● Task instructions
Leave out the images and repeat the listing below without a single change.

● Source material
Content starts
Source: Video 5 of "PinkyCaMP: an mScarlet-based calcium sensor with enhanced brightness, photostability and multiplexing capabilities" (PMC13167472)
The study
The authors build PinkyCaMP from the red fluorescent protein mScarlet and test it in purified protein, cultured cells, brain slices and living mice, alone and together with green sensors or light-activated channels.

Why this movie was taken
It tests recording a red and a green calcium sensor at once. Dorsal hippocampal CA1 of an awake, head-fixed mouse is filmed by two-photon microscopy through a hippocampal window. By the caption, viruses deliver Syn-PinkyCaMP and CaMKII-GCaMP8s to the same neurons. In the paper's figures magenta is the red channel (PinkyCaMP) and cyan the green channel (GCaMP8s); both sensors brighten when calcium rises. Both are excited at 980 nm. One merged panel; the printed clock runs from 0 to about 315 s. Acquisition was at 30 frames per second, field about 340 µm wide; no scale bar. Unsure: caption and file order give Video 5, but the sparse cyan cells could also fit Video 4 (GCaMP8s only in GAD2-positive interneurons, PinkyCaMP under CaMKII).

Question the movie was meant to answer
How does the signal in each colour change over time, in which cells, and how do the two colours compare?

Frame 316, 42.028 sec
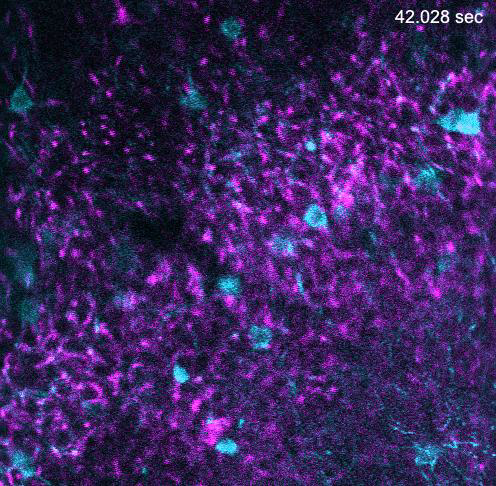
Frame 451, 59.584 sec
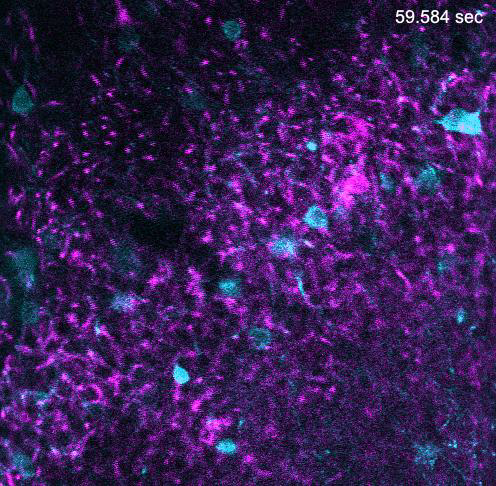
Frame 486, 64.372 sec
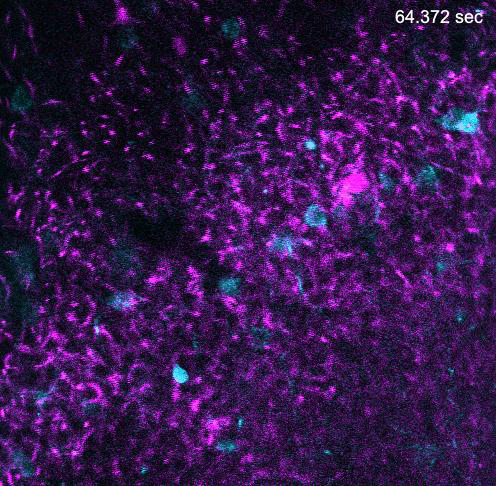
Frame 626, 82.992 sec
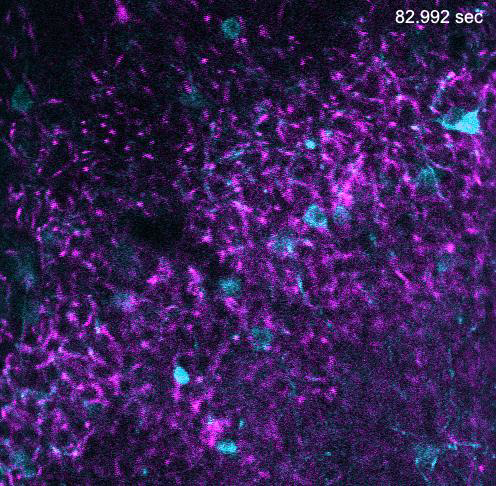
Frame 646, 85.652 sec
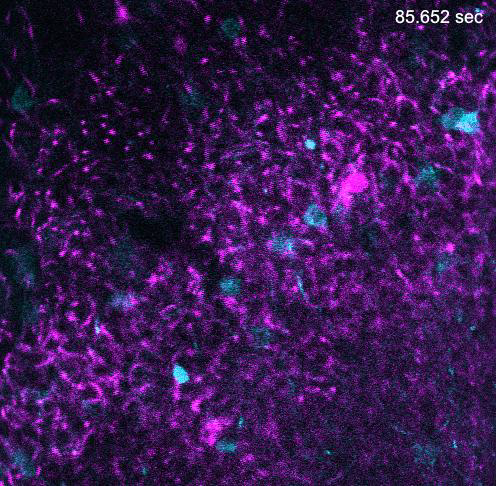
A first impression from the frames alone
Ensemble calcium rises before the tissue moves, with a variable lead, and one doubling has almost no motion. Seen: the rise begins near 40 to 41 s and the PinkyCaMP pattern shifts only from about 45 s; pulses begin near 176.6 s and the shift at 179.3 s; the rise begins at 226.6 s and the shift after 227.7 s. The doubling near 1.6 s leaves the pattern nearly unchanged. Known: most CA1 parvalbumin and somatostatin interneurons follow running speed (PMC10808551), and brain motion is linked to locomotion onset (PMC5327464). Inference: the drive may belong to arousal or movement preparation rather than to movement itself. A lead of one to several seconds that varies between episodes would be unusual for a purely motor signal, although brain displacement could itself lag running.

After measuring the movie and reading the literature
Inhibitory cells switch on near first tissue shift
In one awake mouse, hippocampal inhibitory cells brightened together within about a second of the first small tissue shift in three of three episodes, so most of the apparent head start reflects a later, larger shift being easier to see.

The decisive tests cannot be run here. The movie carries no speed, pupil or whisker record, registration removed bulk movement, and there are three onsets from one mouse sampled at 0.53 s. Cause therefore stays untested; only timing can be judged.

The cyan cells are GAD2-positive interneurons: field and episodes match Extended Data Fig. 7, while the file captioned Video 4 shows the co-labelled field of Extended Data Fig. 8. The question is whether this CA1 inhibitory population brightens before the tissue moves.

I measured bending within each frame from the red channel. Simulated green bleed-through up to 40% leaves the displacement measure unchanged, and imposed warps are recovered.

In 3 of 3 episodes the sustained rise falls within about 1.1 s of first detectable movement, and in 2 of 3 within half a second by every criterion. In the first, calcium is up from 41.0 s, the red pattern departs from 41.5 s, and bending passes threshold at 42.0 s and reaches -1.3 to +1.0 px at 42.6 s. What the reader saw at 45 s is a second, larger phase. In the second, the early pulses at 176-178 s are ordinary background pulses; calcium and movement become sustained together at 179.3 s. In the third, both creep up around 227-228 s. The 1.6 s peak has small, not absent, movement.

Several results go the other way. In the first episode bending is intermittent until 45 s, and by a strict three-sample rule it starts only at 46.3 s, 5.3 s after calcium. One pulse at 39.9 s exceeds all 36 quiet pulses without deformation. The calcium-movement correlation peaks at zero lag but leans towards calcium first. Among quiet pulses, 16 of 36 coincide with clear small movement and 11 of 36 with none, although the zero-lag link is far above chance (0 of 5000 shifts). A real lead therefore remains possible, at about 20%, resting on one episode.

Population brightness is already high during the small-movement phase and does not rise when deformation grows, but this is one episode of three, and 5 of 12 cell regions were in fact higher in the larger phase.

The nearest paper opened links CA1 tissue motion to locomotion onset (PMC5327464); others link CA1 interneurons to running (PMC10808551) and to facial movement during immobility (PMC13400744). The source paper plots the episodes without movement. I judge the seconds-long variable lead mostly a visibility effect (about 65%), leaving a modest case of known movement- and state-related inhibition.

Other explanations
1. Calcium rises first by a variable one to several seconds (first reader's arousal or preparation). For: 39.9 s pulse above all 36 quiet pulses, no deformation; about 4 s before large deformation and 5.3 s before sustained M in episode 1; asymmetric correlations. Against: res and single M samples raised from 41.5-42.6 s; lead zero in episode 2 and within 0.5 s in episode 3; zero-lag peak. About 20%, resting on 1 of 3 episodes.
2. Arousal drives both small movement and interneurons without a measurable lead. Fits as well as the best explanation and is not separable from it; needs pupil, whisking and wheel.
3. Focus change creates the green rise. Against: green is bright at 43-45 s with res 0.094-0.102; g unrelated to M within episodes. Not directly tested with a z-stack. About 5%.
4. Green bleed-through or red activity fakes early deformation. Bleed-through: simulation up to 40% leaves M unchanged and res at 0.085, below the 0.096 at 41.5 s. Red neuropil activity altering res was not simulated. About 5%.
5. Bulk movement earlier than the rise, removed by registration: not testable; it would shorten the lead further.

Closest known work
Nearest, opened: PMC5327464: awake-mouse CA1 two-photon; lateral motion 'tightly linked to locomotion onset', 5.6-fold larger in walk-run epochs. Same: CA1 tissue motion as readout. Differs: speed measured; in the passages read, no interneuron population timed against motion. Left as new here: only the near-joint onset of a GAD2 ensemble and within-frame deformation, 3 of 3 episodes in one mouse.
PMC10808551 (opened): 63.7% of CA1 PV and 56.6% of SOM interneurons positively speed-modulated; notes head motion from grooming, whisking, stretching. No lead in passages read.
PMC13400744 (opened): whisker-pad events in immobile mice track arousal; CA1 theta and fast-spiking interneuron rhythmicity scale with event duration. Electrophysiology, face motion measured.
PMC6428725 (opened): CA1 interneuron calcium differs between running and immobility; dendrites, no onset timing in passages read.
PMC10238096 and PMC7318612 (abstracts only): neuromodulatory axons with whisking/locomotion; axial motion correction with a marker channel.

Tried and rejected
Whole-field phase correlation: at most 1.2 px, cannot time onsets after rigid registration. Block phase correlation: 0.47 px already at 41.5 s, back to 0.14-0.22 at 43.1-44.7 s, so early deformation is intermittent. Frame edges searched for traces of applied shifts: nothing usable. Crosstalk as cause: rejected by simulation. Calcium tracking movement size: none within episodes. Searches for interneuron rise before movement onset and brain motion before locomotion: no direct match returned. Not run: finer sampling than 0.53 s (frames not decoded), per-cell onset times, z-stack comparison, GCaMP8s saturation, simulated red activity.
Content ends
● Your response
Source: Video 5 of "PinkyCaMP: an mScarlet-based calcium sensor with enhanced brightness, photostability and multiplexing capabilities" (PMC13167472)
The study
The authors build PinkyCaMP from the red fluorescent protein mScarlet and test it in purified protein, cultured cells, brain slices and living mice, alone and together with green sensors or light-activated channels.

Why this movie was taken
It tests recording a red and a green calcium sensor at once. Dorsal hippocampal CA1 of an awake, head-fixed mouse is filmed by two-photon microscopy through a hippocampal window. By the caption, viruses deliver Syn-PinkyCaMP and CaMKII-GCaMP8s to the same neurons. In the paper's figures magenta is the red channel (PinkyCaMP) and cyan the green channel (GCaMP8s); both sensors brighten when calcium rises. Both are excited at 980 nm. One merged panel; the printed clock runs from 0 to about 315 s. Acquisition was at 30 frames per second, field about 340 µm wide; no scale bar. Unsure: caption and file order give Video 5, but the sparse cyan cells could also fit Video 4 (GCaMP8s only in GAD2-positive interneurons, PinkyCaMP under CaMKII).

Question the movie was meant to answer
How does the signal in each colour change over time, in which cells, and how do the two colours compare?

Frame 316, 42.028 sec
Frame 451, 59.584 sec
Frame 486, 64.372 sec
Frame 626, 82.992 sec
Frame 646, 85.652 sec
A first impression from the frames alone
Ensemble calcium rises before the tissue moves, with a variable lead, and one doubling has almost no motion. Seen: the rise begins near 40 to 41 s and the PinkyCaMP pattern shifts only from about 45 s; pulses begin near 176.6 s and the shift at 179.3 s; the rise begins at 226.6 s and the shift after 227.7 s. The doubling near 1.6 s leaves the pattern nearly unchanged. Known: most CA1 parvalbumin and somatostatin interneurons follow running speed (PMC10808551), and brain motion is linked to locomotion onset (PMC5327464). Inference: the drive may belong to arousal or movement preparation rather than to movement itself. A lead of one to several seconds that varies between episodes would be unusual for a purely motor signal, although brain displacement could itself lag running.

After measuring the movie and reading the literature
Inhibitory cells switch on near first tissue shift
In one awake mouse, hippocampal inhibitory cells brightened together within about a second of the first small tissue shift in three of three episodes, so most of the apparent head start reflects a later, larger shift being easier to see.

The decisive tests cannot be run here. The movie carries no speed, pupil or whisker record, registration removed bulk movement, and there are three onsets from one mouse sampled at 0.53 s. Cause therefore stays untested; only timing can be judged.

The cyan cells are GAD2-positive interneurons: field and episodes match Extended Data Fig. 7, while the file captioned Video 4 shows the co-labelled field of Extended Data Fig. 8. The question is whether this CA1 inhibitory population brightens before the tissue moves.

I measured bending within each frame from the red channel. Simulated green bleed-through up to 40% leaves the displacement measure unchanged, and imposed warps are recovered.

In 3 of 3 episodes the sustained rise falls within about 1.1 s of first detectable movement, and in 2 of 3 within half a second by every criterion. In the first, calcium is up from 41.0 s, the red pattern departs from 41.5 s, and bending passes threshold at 42.0 s and reaches -1.3 to +1.0 px at 42.6 s. What the reader saw at 45 s is a second, larger phase. In the second, the early pulses at 176-178 s are ordinary background pulses; calcium and movement become sustained together at 179.3 s. In the third, both creep up around 227-228 s. The 1.6 s peak has small, not absent, movement.

Several results go the other way. In the first episode bending is intermittent until 45 s, and by a strict three-sample rule it starts only at 46.3 s, 5.3 s after calcium. One pulse at 39.9 s exceeds all 36 quiet pulses without deformation. The calcium-movement correlation peaks at zero lag but leans towards calcium first. Among quiet pulses, 16 of 36 coincide with clear small movement and 11 of 36 with none, although the zero-lag link is far above chance (0 of 5000 shifts). A real lead therefore remains possible, at about 20%, resting on one episode.

Population brightness is already high during the small-movement phase and does not rise when deformation grows, but this is one episode of three, and 5 of 12 cell regions were in fact higher in the larger phase.

The nearest paper opened links CA1 tissue motion to locomotion onset (PMC5327464); others link CA1 interneurons to running (PMC10808551) and to facial movement during immobility (PMC13400744). The source paper plots the episodes without movement. I judge the seconds-long variable lead mostly a visibility effect (about 65%), leaving a modest case of known movement- and state-related inhibition.

Other explanations
1. Calcium rises first by a variable one to several seconds (first reader's arousal or preparation). For: 39.9 s pulse above all 36 quiet pulses, no deformation; about 4 s before large deformation and 5.3 s before sustained M in episode 1; asymmetric correlations. Against: res and single M samples raised from 41.5-42.6 s; lead zero in episode 2 and within 0.5 s in episode 3; zero-lag peak. About 20%, resting on 1 of 3 episodes.
2. Arousal drives both small movement and interneurons without a measurable lead. Fits as well as the best explanation and is not separable from it; needs pupil, whisking and wheel.
3. Focus change creates the green rise. Against: green is bright at 43-45 s with res 0.094-0.102; g unrelated to M within episodes. Not directly tested with a z-stack. About 5%.
4. Green bleed-through or red activity fakes early deformation. Bleed-through: simulation up to 40% leaves M unchanged and res at 0.085, below the 0.096 at 41.5 s. Red neuropil activity altering res was not simulated. About 5%.
5. Bulk movement earlier than the rise, removed by registration: not testable; it would shorten the lead further.

Closest known work
Nearest, opened: PMC5327464: awake-mouse CA1 two-photon; lateral motion 'tightly linked to locomotion onset', 5.6-fold larger in walk-run epochs. Same: CA1 tissue motion as readout. Differs: speed measured; in the passages read, no interneuron population timed against motion. Left as new here: only the near-joint onset of a GAD2 ensemble and within-frame deformation, 3 of 3 episodes in one mouse.
PMC10808551 (opened): 63.7% of CA1 PV and 56.6% of SOM interneurons positively speed-modulated; notes head motion from grooming, whisking, stretching. No lead in passages read.
PMC13400744 (opened): whisker-pad events in immobile mice track arousal; CA1 theta and fast-spiking interneuron rhythmicity scale with event duration. Electrophysiology, face motion measured.
PMC6428725 (opened): CA1 interneuron calcium differs between running and immobility; dendrites, no onset timing in passages read.
PMC10238096 and PMC7318612 (abstracts only): neuromodulatory axons with whisking/locomotion; axial motion correction with a marker channel.

Tried and rejected
Whole-field phase correlation: at most 1.2 px, cannot time onsets after rigid registration. Block phase correlation: 0.47 px already at 41.5 s, back to 0.14-0.22 at 43.1-44.7 s, so early deformation is intermittent. Frame edges searched for traces of applied shifts: nothing usable. Crosstalk as cause: rejected by simulation. Calcium tracking movement size: none within episodes. Searches for interneuron rise before movement onset and brain motion before locomotion: no direct match returned. Not run: finer sampling than 0.53 s (frames not decoded), per-cell onset times, z-stack comparison, GCaMP8s saturation, simulated red activity.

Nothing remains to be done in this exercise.